Edward Margański (born September 17, 1943, in Kolbuszowa) is a Polish engineer, aircraft designer and inventor, pilot, founder of the Aviation Equipment Renovation and Production Plant (Zakłady Remontów i Produkcji Sprzętu Lotnicze) in Bielsko-Biała, currently the aviation company Margański & Mysłowski Aviation Works (Margański & Mysłowski Zakłady Lotnicze). Manufacturer of Swift S-1 and MDM-1 Fox gliders.

== Biography ==
Graduate of the Faculty of Power and Aeronautical Engineering (MEiL) of the Warsaw University of Technology. During his studies in 1962, he reactivated the Student Aviation Section under the name of the Pilots' Scientific Club. He also became the president of the Circle. After graduation, he was an assistant at the Department of Aerodynamics of the Institute of Aviation Technology and Applied Mechanics of the Ministry of Science and Higher Education of the Warsaw University of Technology. In the years 1970–1977, an employee of PZL Mielec, later a representative of PZL Mielec at the Institute of Aviation (IL) in Warsaw. Since 1978, director of the Glider Plant in Bielsko-Biała. In 1986, Edward Margański founded his own aviation company, Zakłady Remontów i Produkcji Sprzętu Lotnicze, in Bielsko-Biała, which produced mainly gliders, now transformed into Margański & Mysłowski Zakłady Lotnicze.

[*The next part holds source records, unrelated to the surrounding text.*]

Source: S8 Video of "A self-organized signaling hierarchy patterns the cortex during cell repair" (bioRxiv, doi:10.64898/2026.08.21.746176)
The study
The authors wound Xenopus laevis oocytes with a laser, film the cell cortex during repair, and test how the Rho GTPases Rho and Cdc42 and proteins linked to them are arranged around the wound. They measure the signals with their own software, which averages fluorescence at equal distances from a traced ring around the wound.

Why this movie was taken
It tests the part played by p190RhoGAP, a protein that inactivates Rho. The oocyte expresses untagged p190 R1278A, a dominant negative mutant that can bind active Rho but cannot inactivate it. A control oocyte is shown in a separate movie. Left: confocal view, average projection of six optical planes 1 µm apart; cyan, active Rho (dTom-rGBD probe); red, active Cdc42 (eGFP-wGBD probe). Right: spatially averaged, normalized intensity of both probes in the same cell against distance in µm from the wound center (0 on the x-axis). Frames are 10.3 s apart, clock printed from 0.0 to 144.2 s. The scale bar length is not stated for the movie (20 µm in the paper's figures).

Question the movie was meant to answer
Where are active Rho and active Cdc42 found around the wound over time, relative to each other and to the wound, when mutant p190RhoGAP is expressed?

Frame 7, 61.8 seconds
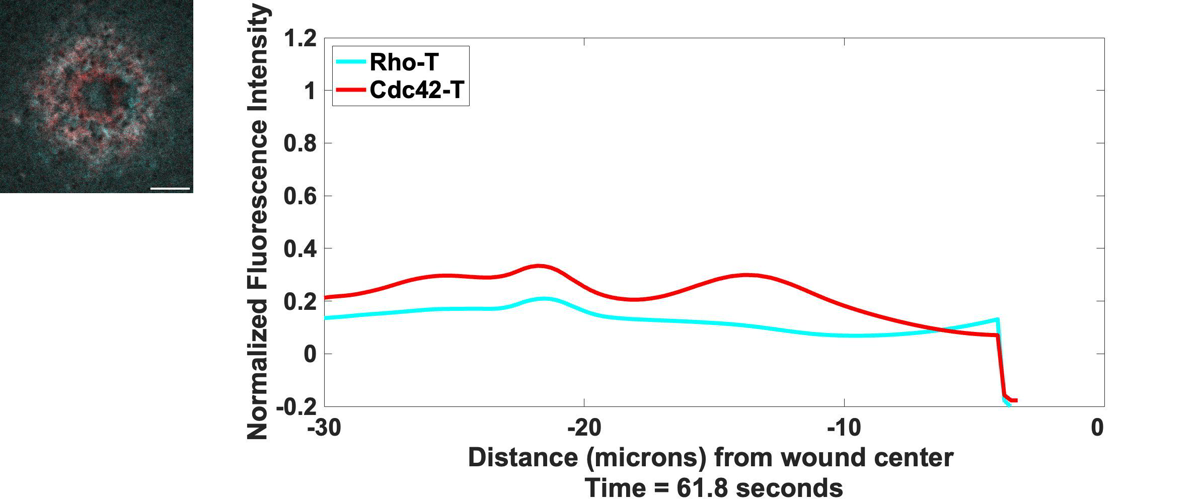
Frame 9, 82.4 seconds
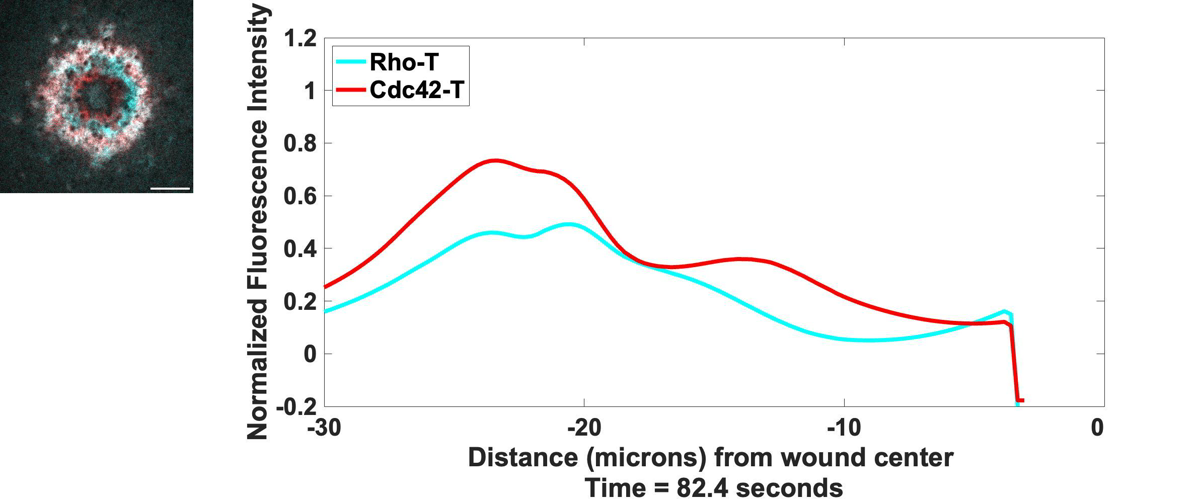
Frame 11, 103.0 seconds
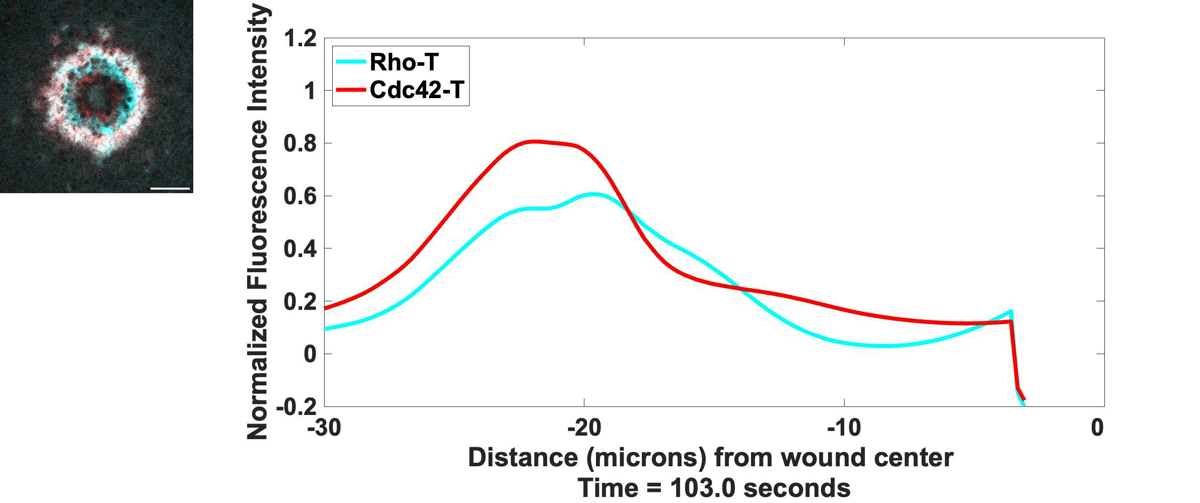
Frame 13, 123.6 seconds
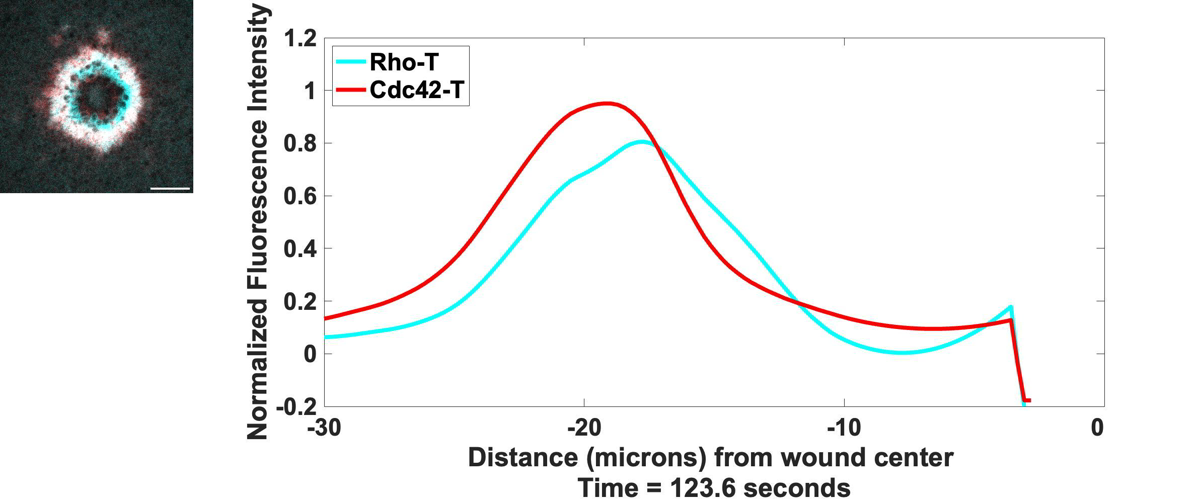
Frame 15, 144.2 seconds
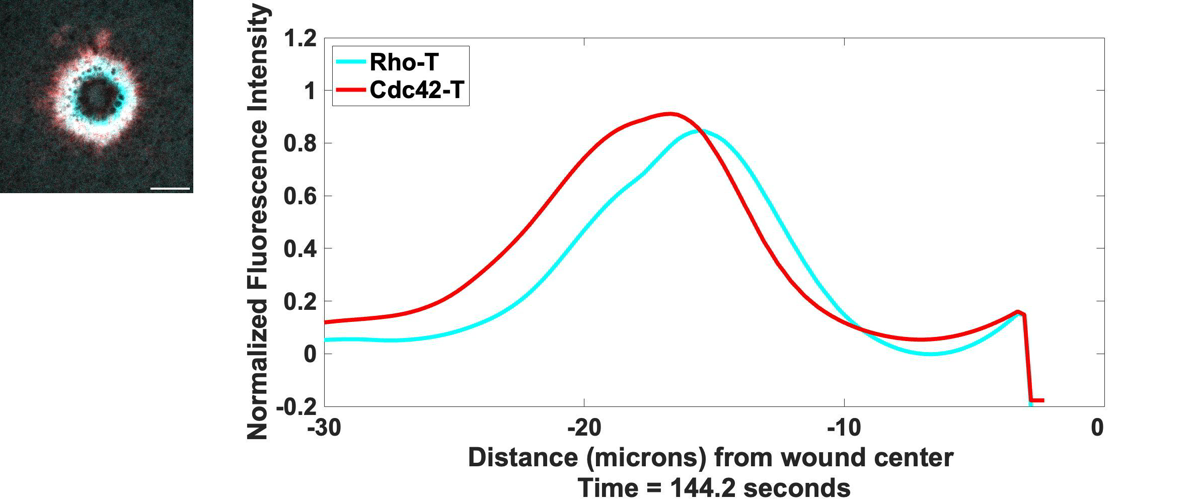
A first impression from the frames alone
A nearly constant Rho-Cdc42 offset hides two opposite changes: the rear edges separate while the front edges converge. Read by eye at half of each band's own maximum, the outer flanks almost coincide at 82.4 s (about 28 µm for both) but are about 2 µm apart at 144.2 s (Cdc42 near 22.4, Rho near 20.4). The inner flanks start about 3 µm apart (Cdc42 near 18, Rho near 15) and end only about 1.3 µm apart. The average offset of about 1.6 µm in my notes therefore masks a reorganization. Rho is being cleared from the rear of the Cdc42 zone despite p190 R1278A. Meanwhile the Cdc42 front advances over cortex behind a Rho front that barely moves until about 103 s. Rear Rho inactivation looks late or slow rather than absent, with residual p190, other Rho GAPs or flow as candidates. Part of the final overlap may come from Cdc42 entering the Rho zone, not only from Rho persisting in the Cdc42 zone. The causes are inference.

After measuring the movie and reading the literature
Rho band narrows inside a steadier Cdc42 band
In one frog egg with mutant p190, the active-Rho band around the wound narrows as it moves inward with the Cdc42 band, so the outer edges part and the inner edges approach; the outer-edge change also appears, sooner and larger, in both untreated eggs filmed (2 of 2), and the inner-edge change clearly in one of them.

When an oocyte cortex is wounded, active Rho and active Cdc42 form nested bands that move inward. With mutant p190, Rho spreads into the Cdc42 band. The first reader saw the rear edges of the bands separate and the front edges converge.

What would prove this a mutant effect is missing or came out against it. There is one mutant movie. The rear trend appears in 2 of 2 controls, which meets the reader's own refutation condition at the rear. Absolute Rho at the moving Cdc42 rear edge is flat (0.23 to 0.21), and edge gaps at fixed levels change little. Flow and other GAPs were not tested.

The numbers themselves hold. Half-height curves give an outer gap of 0.24 rising to 2.02 µm and an inner gap of 3.15 falling to 1.24 µm between 82 and 144 s. My own averages of the micrograph agree, as do sector medians. The front half is weaker: it vanishes at 80% of maximum and reverses early at 30%.

The two opposite changes are one. The midpoint gap stays at 1.5-1.8 µm while Rho narrows from 12.9 to 8.4 µm and Cdc42 stays at 8-10 µm. A narrowing band inside a steadier one must part from it on one side and approach it on the other.

Controls do this sooner and further at the rear. In S1 the outer gap goes from 0.74 to 4.92 µm and the inner from 3.50 to 1.95. In S7 the outer gap reaches about 4.5 µm; the inner falls in the image but is flat in the plot.

Rho does decline relative to Cdc42 at the rear (0.64 to 0.45). Among patches outside the ring chosen by rule, Rho fell by a larger fraction than Cdc42 in 8 of 8, but only 2 of 8 kept Cdc42 while clearly losing Rho; S7 patches show the looser trend too. In S1, bright Cdc42 patches lack Rho from the start. Late rather than absent Rho loss fits, but rests on single cells; the GAP responsible is inference.

The source paper plots the ingredients: steady distance after 20 s (S6H) and narrowing Rho (S6J) in 15 mutant and 11 control cells, and both widths in 14 controls (Fig 1I). It does not separate the edges. Golding et al. 2019 describe trailing-edge Rho loss and place RhoGAPs 1/8 there.

Verdict: a real measurement, but a re-description of normal Rho-band sharpening, slower and less complete in this mutant cell.

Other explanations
1. Half-height metric only (a growing front Rho peak moves the threshold): about 15% as the full account, and surely part of it. For: flat absolute rear Rho, little change at fixed levels. Against: Rho/Cdc42 falls at the rear and in 8 of 8 patches.
2. Cortical flow as main cause: about 15%, overlapping with the above. For: several patches move inward 2-4 µm in 62 s. Against: the left patch moved 1.6 µm at most, with Rho 78 to 21 and Cdc42 79 to 61. Flow was not blocked, so untested.
3. Averaging, baseline or clipping artefact: under 10%. Against: image profiles and sector medians agree. The inner trend is the weaker half.
4. Bleaching or bleed-through: under 5% for the patches. Far background is steady near 11 and ring Rho rises; bleed-through would not let Rho fall with Cdc42 stable.
5. Cdc42 front invades the Rho zone: partial. For: Cdc42 inner edge moves 18.2 to 13.3 µm, Rho 15.0 to 12.0. Against: Cdc42 at the Rho inner edge falls 0.35 to 0.27, through loss of the early inner pool.
6. Mutant-specific reorganisation: under 5%; controls do the same at the rear.

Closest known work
PMC6910828 (Golding et al. 2019 eLife), passages opened: same oocyte wound system; Rho activity is preferentially lost at the trailing edge of its zone (citing Burkel 2012), RhoGAPs 1/8 act there (citing Davenport 2016), and the Rho zone is shaped by inactivation. Same: trailing Rho loss with a GAP other than p190 proposed. Differs: no p190 R1278A and, in the passages read, no four-edge measurement. Left as new: only the edge decomposition in one mutant cell, and Rho loss from outlying patches in that cell.
Not opened: Burkel 2012 and Benink & Bement 2005 (ids tried from memory were not in the open collection); Vaughan 2011 (Abr) and Moe 2021 not found by search. Other hits concerned other systems.

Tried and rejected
Mutant-specific edge reorganisation: rejected for the rear by 2 of 2 controls. Averaging artefact: rejected. Absolute clearing at the moving rear edge: not found. My first patch result used three hand-picked patches; a rule-based count cut the strict cases to 2 of 8 and found the same looser trend in S7. Uniform bleaching: rejected. Failed fits (S7 frame 15 image; S1 frames 9-10 and 26-28) not used; S1 frame 25 (late centre shift) also excluded.

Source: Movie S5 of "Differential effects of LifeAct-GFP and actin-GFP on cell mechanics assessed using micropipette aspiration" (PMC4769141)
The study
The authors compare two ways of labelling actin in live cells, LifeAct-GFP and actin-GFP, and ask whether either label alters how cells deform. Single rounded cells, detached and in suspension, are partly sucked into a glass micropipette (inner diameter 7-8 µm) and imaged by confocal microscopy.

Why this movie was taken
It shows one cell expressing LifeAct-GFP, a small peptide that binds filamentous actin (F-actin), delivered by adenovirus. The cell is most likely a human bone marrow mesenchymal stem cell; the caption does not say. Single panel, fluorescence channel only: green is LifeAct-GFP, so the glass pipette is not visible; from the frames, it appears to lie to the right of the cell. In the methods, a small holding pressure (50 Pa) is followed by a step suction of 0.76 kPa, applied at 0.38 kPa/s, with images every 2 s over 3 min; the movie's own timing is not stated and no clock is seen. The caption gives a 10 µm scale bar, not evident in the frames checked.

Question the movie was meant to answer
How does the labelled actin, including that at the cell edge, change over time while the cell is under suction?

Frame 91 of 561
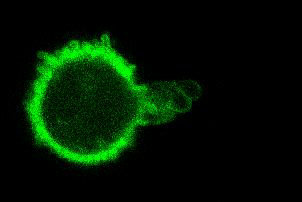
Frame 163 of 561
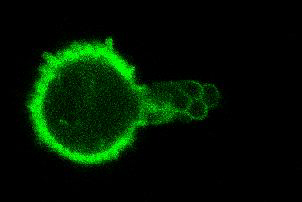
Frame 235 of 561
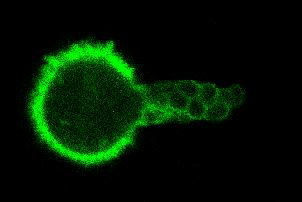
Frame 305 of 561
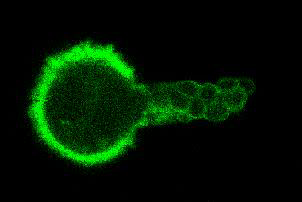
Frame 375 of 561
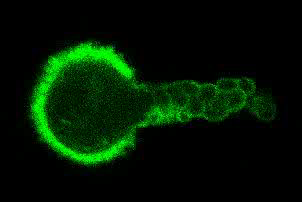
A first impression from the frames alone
Old bleb rims persist as foam-like actin partitions instead of retracting or dissolving. Seen: weak LifeAct rims remain as arcs behind the tip after newer lobes have overtaken them, and the lobes do not visibly shrink back. Established: free blebs usually rebuild cortex, retract, and lose the old cortex left at their base. Inference: suction holds the lobes inflated, and the arcs are either shed cortical shells inside one shared cytoplasm or true walls where neighbouring blebs' membranes touch. These give different mechanics: a porous actin foam or a cluster of semi-separate compartments. The persistence of cortex with no membrane load would be unusual.

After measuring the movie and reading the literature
Old bleb actin rims linger behind newer blebs
In three of three LifeAct-labelled cells sucked into a pipette, the thin actin rim of an older membrane bubble stayed visible inside the growing tongue for about a minute or more after newer bubbles overtook it; whether it is a bare actin sheet or a wall between touching membranes was not directly tested.

The decisive tests, a membrane marker, photobleaching, photoactivation, a z-stack or release of suction, cannot be done on these movies. What follows separates what is seen from what is inferred.

Seen. A cell pulled into a pipette forms a tongue by repeated blebbing. Lobes appear faint, gain an actin rim and are overtaken. The overtaken rims remain. In Movie S5, 5 of 5 arcs followed stay visible for about 30-44 images, or 60-90 s at the 2 s interval of the Methods, while the tip advances from 149 to 282 px and the arcs move by only 1-6 px. The arcs were chosen by eye. Persistence occurs in 3 of 3 LifeAct cells. It is not permanent: rear lumens in S5 shrink or lose closure and are packed into a bright band, and the original cortices in S3 and S4 fade or merge.

Inferred. The two proposals were bare cortex in shared cytoplasm, or walls of touching membranes. Evidence for bare cortex comes mainly from two cells. In S4, bleb 2 appears broadly across the rim of bleb 1, and late on the covered arc measures 57 when the two free rims measure 69 and 66, not their sum. In S3, the buried cap moves back about 11 px and brightens from 69 to 133; the space ahead keeps a signal of 27-36, near the cell interior, and the tongue outline does not follow.

Other measurements point the other way. In S5, arcs L4 and L6 brighten after being covered, L4 to nearly the sum of nearby free edges. In S3, a second line separates from the retracting cap, as two layers would, and the space ahead dims from 42 to 27 and may include out-of-focus light. I therefore favour bare cortex at about 60%, double walls at 25% and projection at 10%. Retraction with brightening is clear in only 1 of 3 cells; in S4 the covered arc moves back but dims. Myosin contraction, slow disassembly and LifeAct stabilisation are untested.

The source paper reports repeated detachment and new cortex formation, and Fig. 2A shows an unmarked internal contour, but the passages read do not discuss old cortices. The nearest paper opened, PMC5532237, describes shed cortex as a degrading F-actin scar in Dictyostelium. What is left as new is the simultaneous, minute-long presence of several old cortices in an aspirated human cell, a modest extension of a known process.

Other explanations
Double walls where neighbouring bleb membranes touch: 25%. For: three-way junctions, outer grooves, L4 and L6 brightening after covering in S5, two separating lines in S3. Against: S4 late brightness, broad birth in S4, filled space and unmoved outline in S3.
Projection of lobes above or below focus as the whole account: 10%. Against: arcs start as free in-plane edges and hold position; S4 covered and free profiles are similarly sharp (~6.5 vs ~5.5 px, read). It probably adds haze (L5, tip lobes). No z-stack to exclude it.
Noise, bleaching, duplication or compression: <5%; three cells, stable intensity.
LifeAct stabilising old actin or loosening linkers: a possible contributor, not exclusive; unlabelled cells also multi-bleb but their old cortices are not visible.

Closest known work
Nearest: PMC5532237 (opened, passages). Dictyostelium blebs leave the old cortex as an F-actin scar, degraded while new cortex forms; cytosol flows through porous cortex. Same: cortex left at its former position. Left as new here: several generations visible at once for ~60-90 s in an aspirated human cell under load, and (1 of 3 cells) a buried cap that brightens while moving back.
PMC4255193 (opened, passages): same lab and assay; new bleb assumed to nucleate from the old bleb's surface; remodelling in multi-blebbing called difficult to visualise.
PMC4769095 (opened, passages): aspirated chondrocytes, initial and new cortex marked, leading-edge recovery and retraction.
PMC3439462 (opened, passages): in some aspirated chondrocytes the cortex stays intact behind an advancing bleb.
PMC12699424 (opened, abstract only): old cortex described as completely degraded.
PMC4632591 (not opened, abstract): retraction by reformed cortex.

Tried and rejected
Measurements against the reading: L4 and L6 brighten after covering in S5; second line separates from the S3 cap; S3 space-ahead signal dips 42 -> 27; S4's covered arc moves back (col ~216 -> 205) but dims 71 -> 58, and its bleb 2 free rim also moves back, so that tongue shortens as a whole; S5 L2 and L4 do not brighten as they age, and L1 and L3 brighten late only where the compaction band reaches them; so retraction with brightening is 1 of 3 cells. Original cortices in S3 and S4 fade.
Not usable: brightfield S2 (textured, dark spot in pipette); lumen-to-lumen differences (out-of-focus light); ray areas only as trends; closure values before a lobe exists; the S3 'below cap' region, which contains the cap. Literature search covered titles and abstracts of the open subset only.

Since 1998, Edward Margański has implemented his own project of a cheap jet aircraft with a composite structure, the EM-10 Bielik (Iskra II), the target successor of the TS-11 Iskra. He is also the designer of the EM-11 Orka sports and business aircraft.

While working on the EM-10 Bielik, he developed a flight control system called "Skrzydełkiem", now patented and tested on models.

He is the father of Małgorzata Margańska, a gliding instructor.